克瑞农代表尽力思考,作为同族中智力的巅峰,清晰知晓它此刻面临的、是在座的任何一个其他势力主都难以解决的问题:“那个人在哪儿?入境手续的时候看到的,她是通过正常手续入境的吗?”
“那你们怎么会开战?那个人主动攻击的吗?!”
“她在——”对面的声音刹那间停了停,下意识小声起来,甚至有些哆嗦,“她就在第一星的正上空。”
随着“嘀”的一声,圆桌中央的光幕开始选区,迅速锁定到克瑞农星系。
残酷的是,与通讯中所说无二。
克瑞农族星系里,深红色的舰队和虫□□错,散发着恐怖的色泽,充斥在行星之间,最密集的部分正是第一星的上方。

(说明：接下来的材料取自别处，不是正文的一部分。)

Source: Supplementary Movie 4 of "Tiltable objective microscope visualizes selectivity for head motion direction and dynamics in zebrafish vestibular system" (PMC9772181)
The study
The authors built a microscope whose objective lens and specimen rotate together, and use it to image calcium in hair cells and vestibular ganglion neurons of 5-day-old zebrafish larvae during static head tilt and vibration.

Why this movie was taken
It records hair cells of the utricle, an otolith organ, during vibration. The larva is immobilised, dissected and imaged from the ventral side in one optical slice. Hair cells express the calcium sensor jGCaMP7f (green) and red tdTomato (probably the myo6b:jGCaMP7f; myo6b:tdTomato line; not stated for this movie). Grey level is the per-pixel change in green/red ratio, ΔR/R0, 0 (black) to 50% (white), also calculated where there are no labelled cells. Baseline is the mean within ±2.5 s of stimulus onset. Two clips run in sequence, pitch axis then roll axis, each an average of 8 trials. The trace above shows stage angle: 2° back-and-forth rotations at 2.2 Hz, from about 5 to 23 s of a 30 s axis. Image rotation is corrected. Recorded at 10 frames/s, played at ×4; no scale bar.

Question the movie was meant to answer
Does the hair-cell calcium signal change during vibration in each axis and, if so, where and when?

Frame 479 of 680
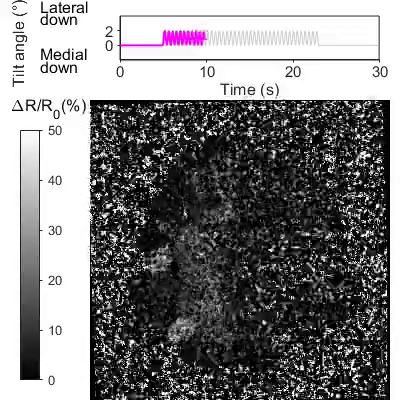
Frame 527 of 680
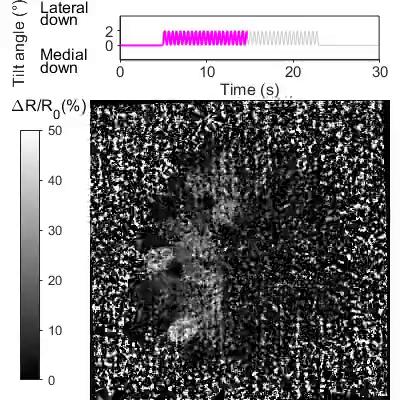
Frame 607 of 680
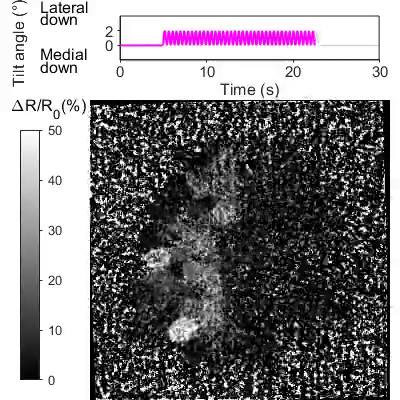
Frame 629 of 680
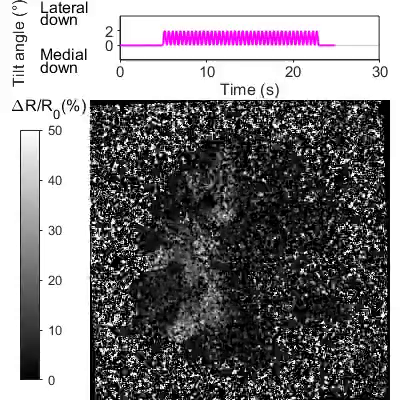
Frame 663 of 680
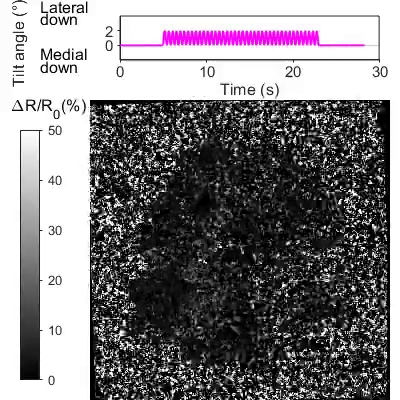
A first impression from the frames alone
Roll responses stop at a nearly straight medial border although responsive hair cells lie beyond it. Frames show the roll band ending abruptly along a line running rostrocaudally, and the line stays in place from about 14.7 s to the end of rocking. Longer rocking brightens cells on the lateral side without moving the border. Earlier notes report that many medial cells in this slice respond strongly to static tilt, so missing label or dead cells are unlikely. Other work places the larval striola in about the lateral half of the macula. Inference: the border may mark a functional switch in bundle mechanics, otolith coupling or adaptation, close to the medial striolar edge. A gradual fall in sensitivity would give a softer edge. Weaker medial label and the display floor could sharpen it artificially.

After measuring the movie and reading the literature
Side-to-side shaking activates only the lateral utricle
When a fish larva is shaken side to side, hair cells in the lateral part of a balance organ respond and most cells medial to a fixed line do not, a pattern the source paper already plots cell by cell and links to the vibration-sensitive zone called the striola.

The utricle senses head tilt and movement. Its hair cells fall into a striola, which favours fast motion, and an extrastriola, which favours tilt. The first reader saw roll responses stop at a nearly straight medial line with responsive cells beyond it.

What could not be tested comes first. This utricle carries no striolar marker, the movie gives no per-cell raw values, and nothing here measures bundle mechanics or adaptation. The cause is untested, and all measurements are from one slice of one utricle.

The edge is real but less complete than described. After correcting for the display floor, 7 of 10 rows show a step 8-20 pixels wide, at most about one cell, from 13-21% laterally to 2-4% medially. Three rows do not; in two of them the fit caught a bright lateral cell instead. The position holds in 8 of 8 time windows, moving no more than 3 pixels while the band brightens by 60-70%. The line jogs by about one cell at mid-macula. A simulated gradual decline with the movie's noise stays gradual.

Cells beyond the line do work. Best-direction static-tilt response rises across the line in 6 of 7 rows and is flat in one. Lateral-down tilt alone rises in 5, is flat in one and falls in one.

The paper's own cell map gives the count. Medial to a straight line, 32 of 36 cells are not roll-activated and 4 are. Of the 32, 20 are silent to both axes and 12, all rostral, respond to pitch only. So the line has two parts: rostrally it reflects bundle direction; in the middle and caudal macula it fits the end of the vibration-sensitive zone. Equating that with the striolar edge is an inference from marker images in other fish.

Against a sharp switch, roll amplitudes among the 38 activated cells are graded, and several medial-most activated cells are weak. A graded fall cut into steps by cell size remains possible.

The source paper contains the finding. Figure 3b shows these images, 3c and 3e classify every cell, 3f averages six utricles, and Figure 4 outlines the striola. The text attributes pitch-only cells to bundle polarity and lists the reader's mechanisms among its candidates. A later study, read in passages, finds few cells of mixed molecular identity, lying along this boundary. Only the numerical edge width and its stability are additional. They describe a known border and do not identify its cause.

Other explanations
1. Graded fall in sensitivity, cut into steps by cell size: about 0.08. For: graded amplitudes across the 38 activated cells, weak medial-most activated cells, a 2-3% medial shoulder, 3 of 10 rows without a clean step. Against: no decline within the band approaching the border in the aligned profile (13.0, 15.5, 16.9, then 3.2%), and sigmoid beats line and quadratic in 7 of 7 fitted rows.
2. Weaker medial label, noise or display floor: about 0.03. For: noise rises medially (5 to 9). Against: clipping-corrected step remains; simulated clipped gradient stays soft; pitch and tilt signals are detected medially.
3. Polarity alone for the whole border: about 0.03. For: fits the rostral part. Against: caudomedial cells respond strongly to lateral-down tilt (111-144% in rows 265-305) but only about 2% to roll vibration.
4. Focus or motion artefact: about 0.01. For: stripes during rocking. Against: artefact ΔR/R0 in Kaede neurons during vibration stays about ±5% (Supp. Fig. 1l,m), below the 13-21% band.

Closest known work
PMC9772181 (source; opened): nearest. Same movie, same border per cell, linked to a striolar marker. Left as new: only a numerical edge width and its stability over time, in one utricle.
PMC13196668 (passages opened): 5 dpf utricle divides into lateral cabp2b striolar and medial cabp1b extrastriolar halves; about 4% of cells double-positive, lying along the boundary. Molecular counterpart; no vibration data in the passages read.
PMC9420129 (passages opened): EM map of 91 hair cells separates striolar and extrastriolar by kinocilium/stereocilium ratio. Structural counterpart.
PMC5371610 (abstract only): striolar bundles weakly tethered, transient system.
PMC10682102 (abstract only): zonal transduction-gene expression in zebrafish ear.

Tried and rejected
Display clipping: tested by moment inversion and simulated gradient and step profiles, rejected. Circular sharpening by border alignment: fixed-column profile still steps, rejected. Dead or unlabelled medial cells: static tilt and pitch vibration detected there, rejected. Moving border: eight windows, rejected. Single continuous straight edge along the whole macula: fails in 3 of 10 rows and for 4 of 36 medial cells, narrowed. All-or-none switch: not supported by graded per-cell amplitudes. The clipping correction failed on the pitch pre-stimulus frames (implausible values), so pitch plateau values carry no baseline subtraction. Per-cell segmentation of the movie was not done; the cell counts are my reading of Fig. 3e.

昔日的第一天灾与如今的第二天灾竟同时出现,宛如最深沉的、难以预测的噩梦。
在座的各方代表目睹这一幕,无一不惊愕地盯着光幕。
光脑后的求助声在参议会内回荡。
“怎么办?阁下,我们要怎么办……?”
那一声声求助仿佛砸落到神经上的压力。
必须尽快决策,没有时间了。
克瑞农代表看向周围所有的异星生物代表,在可怕的、前所未有的寂静中征求它们共同的意见。
所有势力方都没办法确定光脑后的“那个女人”是谁。
人类为何能复生?
如果不是大统领本人,她身边长寿的克瑞农族也好、机械中枢也好,为何会齐齐认错?
光幕上映照着从克瑞农族传来的照片,照片里赫然是过境时审查的录像里截出来的一帧。